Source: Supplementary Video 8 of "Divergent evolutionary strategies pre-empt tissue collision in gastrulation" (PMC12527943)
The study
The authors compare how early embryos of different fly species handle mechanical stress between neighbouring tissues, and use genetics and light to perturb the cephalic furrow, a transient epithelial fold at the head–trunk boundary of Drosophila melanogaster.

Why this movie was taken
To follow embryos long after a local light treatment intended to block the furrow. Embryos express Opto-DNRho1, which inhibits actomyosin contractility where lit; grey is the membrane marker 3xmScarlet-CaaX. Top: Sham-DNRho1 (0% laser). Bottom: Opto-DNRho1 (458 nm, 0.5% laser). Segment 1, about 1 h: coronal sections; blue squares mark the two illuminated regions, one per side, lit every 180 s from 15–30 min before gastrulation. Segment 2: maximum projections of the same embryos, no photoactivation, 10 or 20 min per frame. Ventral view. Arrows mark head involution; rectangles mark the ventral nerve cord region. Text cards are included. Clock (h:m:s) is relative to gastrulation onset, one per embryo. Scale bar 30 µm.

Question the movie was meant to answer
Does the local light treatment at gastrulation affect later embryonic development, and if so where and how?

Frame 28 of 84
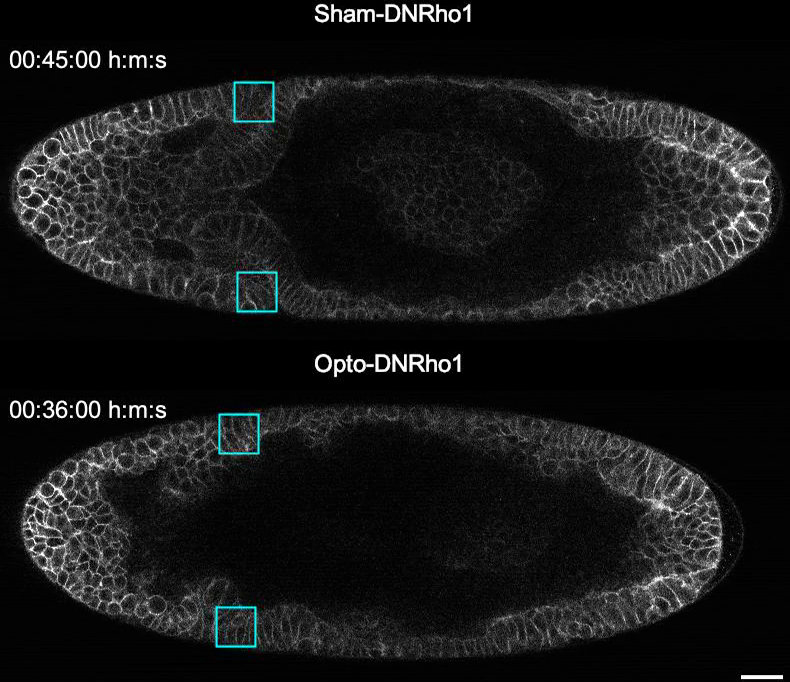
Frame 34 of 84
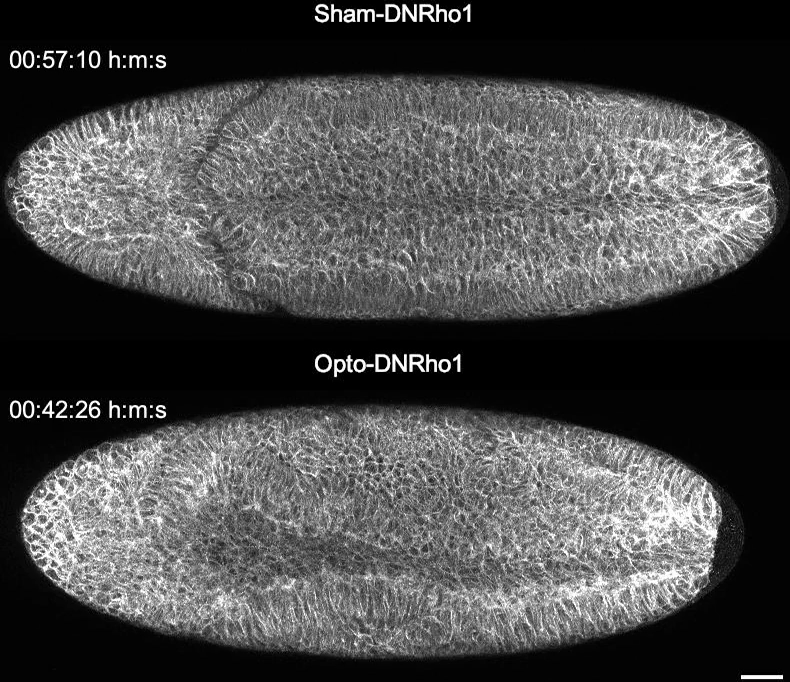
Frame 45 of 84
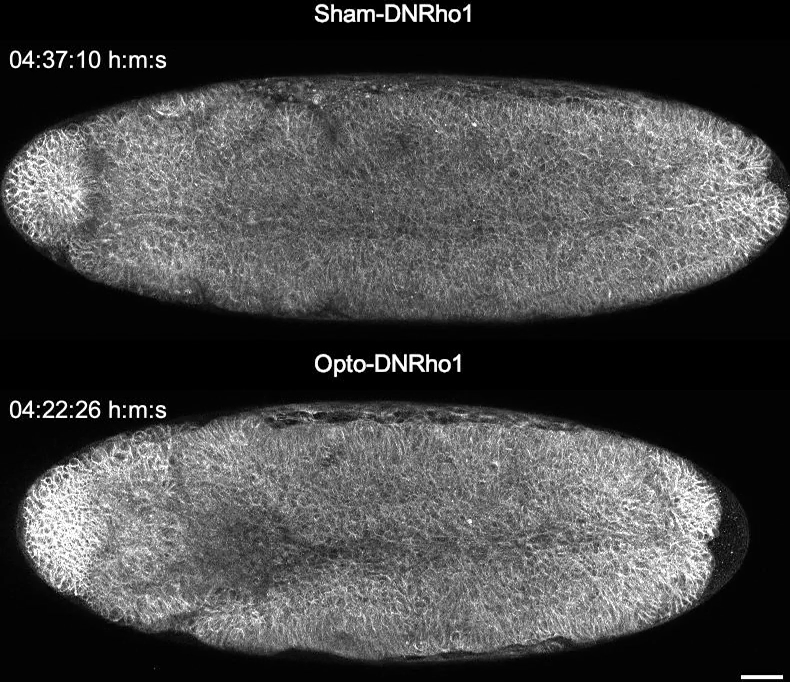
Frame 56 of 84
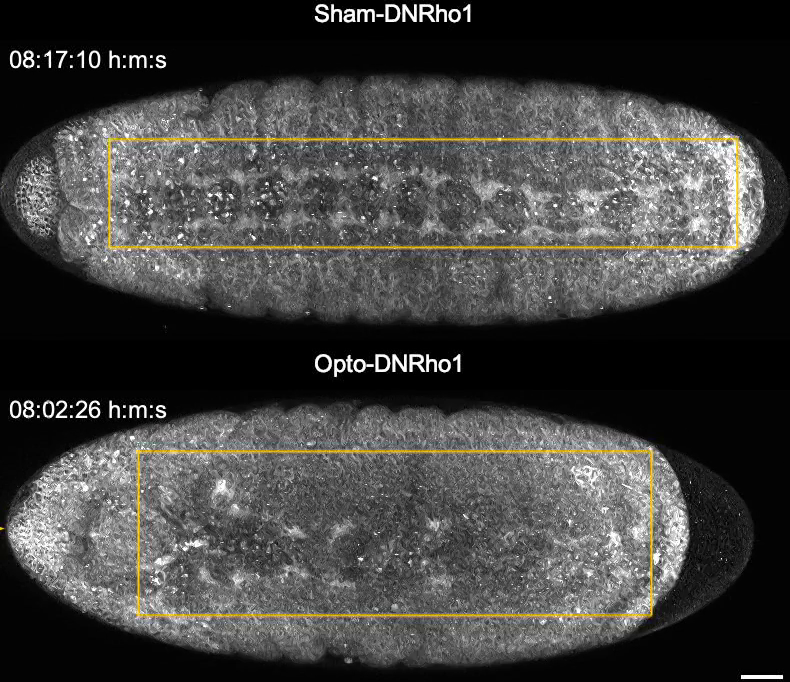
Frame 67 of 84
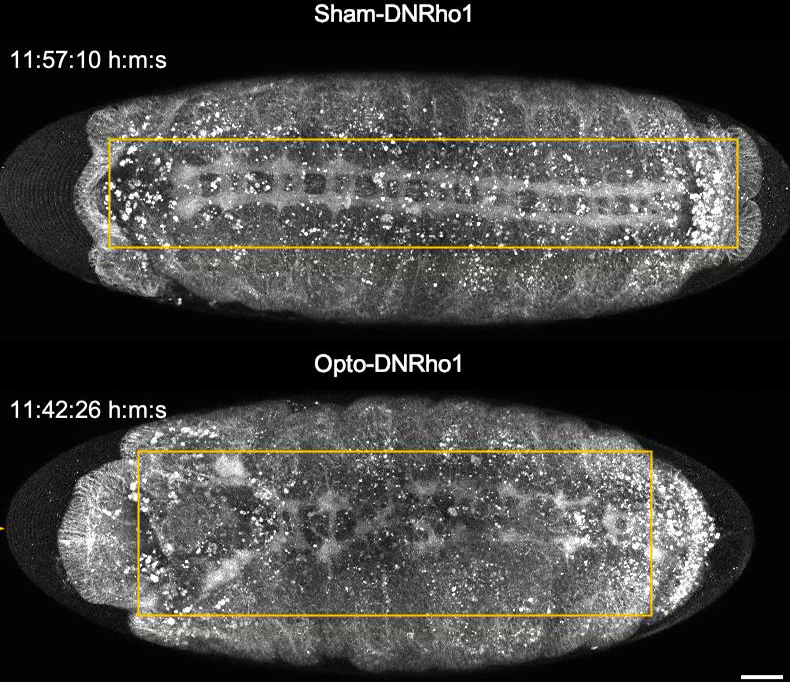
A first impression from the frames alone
A dim ventral patch develops hours after the light is off, where the later nerve cord is disordered. Frames: mild dimness at 0:42 largely fades. A patch then darkens from about 2:22–3:02, is sharpest at about 5:22–6:02, gathers bright particles and fades by 7:42. The sham shows no local patch, but its whole cord region becomes a dim band with bright particles by 7:17, so the treated patch looks like an early, local version of that state. Inference: ventral ectoderm may have thinned, sunk or lost cells early, for example through premature neuroblast ingression or tissue buckled inward. The patch lies between the lit squares rather than inside them, so it could be a mechanical consequence at a distance.

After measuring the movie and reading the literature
Dim belly patch level with the lit spots
In the one light-treated fly embryo filmed for hours, a dim patch deepens on the belly midline level with the two lit spots, growing from a broad depression already there at 42 minutes, and a second movie suggests the light itself may have weakened the midline there, although cause and tissue structure are untested.

What could not be tested comes first: there is no z-data, no second late ventral movie, no ventral view of this embryo during the light, and tissue cannot be followed at 20 min per frame. One treated and one sham embryo carry the late finding.

Seen: the patch is real in that one embryo. Its brightness relative to the flanks falls from 0.87 at 1:42 to 0.53 at about 6:10 and recovers to 0.74 by 7:42, while flanks stay stable. The sham has no comparable local minimum at f46-50. But it does not appear out of normal tissue hours later. At 0:42 a broad, sharply bordered wedge of small dim cells already occupies the anterior midline, and the dip there is 0.65-0.69 in all ten frames f34-f43 against 0.77-0.84 in the sham. The rest of the opto midline is also slightly deeper than sham. Particles are not enriched when the patch is darkest. It lies at 33% of length and the lit squares at 30%, so it is not safely 'at a distance'.

Inferred: a sunken, thinned or incompletely covered ventral surface beginning at gastrulation, about 55%. Optical depth or stack limits remain at about 25%; relative fine contrast does not show missing cells.

Cause: Video 7 gives a lead, one embryo per condition and with the weaker 405 nm protocol. When the trunk midline is constricting strongly (1.44-1.85 of flank), the opto midline between the squares is not (1.04-1.10 at 20-34% length), where the sham has its anterior focus (1.34 at 26%). A btd embryo, furrow-less without light, still constricts anteriorly by eye. This fits light spilling onto the midline from a high-aperture one-photon beam more than furrow loss alone. Against it: stages are not perfectly matched, the anterior midline catches up and closes, no wedge follows in Video 7, and the tool's authors report confined recruitment. The long-term movie used about five times the power, but its ventral furrow was not shown.

The paper prints this embryo in Fig. 4e with the patch visible and undescribed; it scores nerve-cord defects in 80% of 25 treated against 31.4% of 35 sham and gives no mechanism. I cannot link the patch to those defects beyond co-location in one embryo. Nearest known work is the tool paper PMC8896829 on directly lit ventral cells; ventral epidermal tears that can reseal are known genetically.

Deciding tests: ventral views and membrane-recruitment readout at the midline during 458 nm light, reslices at 1-6 h, two-photon or displaced squares, and the same late view in eve1KO or btd embryos.

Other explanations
1) Optical, about 25%: surface outside the z-range, deeper, or tilted. FOR: only maximum projections; both embryos dim mid-body; relative fine contrast does not show missing cells. AGAINST: stays in place about 5 h, joins the groove, flanks stable. 2) Early local version of the normal cord look, or early neuroblast ingression, about 15%. FOR: sham cord becomes a dim band (0.75-0.83 at 6:57-7:57). AGAINST: starts 3-4 h earlier, one level only, not particle-rich when darkest. 3) Local death, phototoxicity or weak genotype (36% hatching when mounted without light), about 5%. AGAINST: no debris excess through 6:42; embryos with widespread death were excluded. 4) Bleaching or display scaling: rejected.

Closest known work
Nearest: PMC8896829 (opened by keyword): same tool; lit ventral cells fail to constrict, unlit ones still fold, recruitment confined to the ROI; short-term, directly lit. Left as new: a possible midline effect when only the flanks are targeted, and a persistent later depression at that level, n = 1. PMC12527943 (source): same embryo, scores splayed cord and midline distortion, patch undescribed. PMC12527948 (opened by keyword): companion, ectopic folds; no late patch in passages returned. PMC4683098 (opened by keyword): CRY2 ventral furrow inhibition; two-photon used to limit light scattering; local inhibition of a ventral group can stop furrowing; no late follow-up. PMC5829512 (opened by keyword): crumbs-rescue embryos whose ventral epidermis tears or later reseals; genetic and broad, not local after light. Other hits seen as titles/openings only.

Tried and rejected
Bleaching/scaling. Chance local minimum. Particle gathering in the patch. Repeat of the 0:42 wedge in Video 7: came out negative. Loss of fine contrast as proof of missing epithelium: dropped, relative contrast hardly changes. Missing anterior tissue in the opto coronal section (17.5 vs 33): dropped, sham furrow folds fill that window, planes may differ, and opto coronal frames repeat from 0:36 (f25-28). Video 7 frames 3-5 in a check are blank or before constriction and were not used.
-------------------------
- [WHAT NEEDS TO BE DONE]:
Reproduce the data above exactly, leaving out any picture in it.

- [THE ANSWER]:
Source: Supplementary Video 8 of "Divergent evolutionary strategies pre-empt tissue collision in gastrulation" (PMC12527943)
The study
The authors compare how early embryos of different fly species handle mechanical stress between neighbouring tissues, and use genetics and light to perturb the cephalic furrow, a transient epithelial fold at the head–trunk boundary of Drosophila melanogaster.

Why this movie was taken
To follow embryos long after a local light treatment intended to block the furrow. Embryos express Opto-DNRho1, which inhibits actomyosin contractility where lit; grey is the membrane marker 3xmScarlet-CaaX. Top: Sham-DNRho1 (0% laser). Bottom: Opto-DNRho1 (458 nm, 0.5% laser). Segment 1, about 1 h: coronal sections; blue squares mark the two illuminated regions, one per side, lit every 180 s from 15–30 min before gastrulation. Segment 2: maximum projections of the same embryos, no photoactivation, 10 or 20 min per frame. Ventral view. Arrows mark head involution; rectangles mark the ventral nerve cord region. Text cards are included. Clock (h:m:s) is relative to gastrulation onset, one per embryo. Scale bar 30 µm.

Question the movie was meant to answer
Does the local light treatment at gastrulation affect later embryonic development, and if so where and how?

Frame 28 of 84
Frame 34 of 84
Frame 45 of 84
Frame 56 of 84
Frame 67 of 84
A first impression from the frames alone
A dim ventral patch develops hours after the light is off, where the later nerve cord is disordered. Frames: mild dimness at 0:42 largely fades. A patch then darkens from about 2:22–3:02, is sharpest at about 5:22–6:02, gathers bright particles and fades by 7:42. The sham shows no local patch, but its whole cord region becomes a dim band with bright particles by 7:17, so the treated patch looks like an early, local version of that state. Inference: ventral ectoderm may have thinned, sunk or lost cells early, for example through premature neuroblast ingression or tissue buckled inward. The patch lies between the lit squares rather than inside them, so it could be a mechanical consequence at a distance.

After measuring the movie and reading the literature
Dim belly patch level with the lit spots
In the one light-treated fly embryo filmed for hours, a dim patch deepens on the belly midline level with the two lit spots, growing from a broad depression already there at 42 minutes, and a second movie suggests the light itself may have weakened the midline there, although cause and tissue structure are untested.

What could not be tested comes first: there is no z-data, no second late ventral movie, no ventral view of this embryo during the light, and tissue cannot be followed at 20 min per frame. One treated and one sham embryo carry the late finding.

Seen: the patch is real in that one embryo. Its brightness relative to the flanks falls from 0.87 at 1:42 to 0.53 at about 6:10 and recovers to 0.74 by 7:42, while flanks stay stable. The sham has no comparable local minimum at f46-50. But it does not appear out of normal tissue hours later. At 0:42 a broad, sharply bordered wedge of small dim cells already occupies the anterior midline, and the dip there is 0.65-0.69 in all ten frames f34-f43 against 0.77-0.84 in the sham. The rest of the opto midline is also slightly deeper than sham. Particles are not enriched when the patch is darkest. It lies at 33% of length and the lit squares at 30%, so it is not safely 'at a distance'.

Inferred: a sunken, thinned or incompletely covered ventral surface beginning at gastrulation, about 55%. Optical depth or stack limits remain at about 25%; relative fine contrast does not show missing cells.

Cause: Video 7 gives a lead, one embryo per condition and with the weaker 405 nm protocol. When the trunk midline is constricting strongly (1.44-1.85 of flank), the opto midline between the squares is not (1.04-1.10 at 20-34% length), where the sham has its anterior focus (1.34 at 26%). A btd embryo, furrow-less without light, still constricts anteriorly by eye. This fits light spilling onto the midline from a high-aperture one-photon beam more than furrow loss alone. Against it: stages are not perfectly matched, the anterior midline catches up and closes, no wedge follows in Video 7, and the tool's authors report confined recruitment. The long-term movie used about five times the power, but its ventral furrow was not shown.

The paper prints this embryo in Fig. 4e with the patch visible and undescribed; it scores nerve-cord defects in 80% of 25 treated against 31.4% of 35 sham and gives no mechanism. I cannot link the patch to those defects beyond co-location in one embryo. Nearest known work is the tool paper PMC8896829 on directly lit ventral cells; ventral epidermal tears that can reseal are known genetically.

Deciding tests: ventral views and membrane-recruitment readout at the midline during 458 nm light, reslices at 1-6 h, two-photon or displaced squares, and the same late view in eve1KO or btd embryos.

Other explanations
1) Optical, about 25%: surface outside the z-range, deeper, or tilted. FOR: only maximum projections; both embryos dim mid-body; relative fine contrast does not show missing cells. AGAINST: stays in place about 5 h, joins the groove, flanks stable. 2) Early local version of the normal cord look, or early neuroblast ingression, about 15%. FOR: sham cord becomes a dim band (0.75-0.83 at 6:57-7:57). AGAINST: starts 3-4 h earlier, one level only, not particle-rich when darkest. 3) Local death, phototoxicity or weak genotype (36% hatching when mounted without light), about 5%. AGAINST: no debris excess through 6:42; embryos with widespread death were excluded. 4) Bleaching or display scaling: rejected.

Closest known work
Nearest: PMC8896829 (opened by keyword): same tool; lit ventral cells fail to constrict, unlit ones still fold, recruitment confined to the ROI; short-term, directly lit. Left as new: a possible midline effect when only the flanks are targeted, and a persistent later depression at that level, n = 1. PMC12527943 (source): same embryo, scores splayed cord and midline distortion, patch undescribed. PMC12527948 (opened by keyword): companion, ectopic folds; no late patch in passages returned. PMC4683098 (opened by keyword): CRY2 ventral furrow inhibition; two-photon used to limit light scattering; local inhibition of a ventral group can stop furrowing; no late follow-up. PMC5829512 (opened by keyword): crumbs-rescue embryos whose ventral epidermis tears or later reseals; genetic and broad, not local after light. Other hits seen as titles/openings only.

Tried and rejected
Bleaching/scaling. Chance local minimum. Particle gathering in the patch. Repeat of the 0:42 wedge in Video 7: came out negative. Loss of fine contrast as proof of missing epithelium: dropped, relative contrast hardly changes. Missing anterior tissue in the opto coronal section (17.5 vs 33): dropped, sham furrow folds fill that window, planes may differ, and opto coronal frames repeat from 0:36 (f25-28). Video 7 frames 3-5 in a check are blank or before constriction and were not used.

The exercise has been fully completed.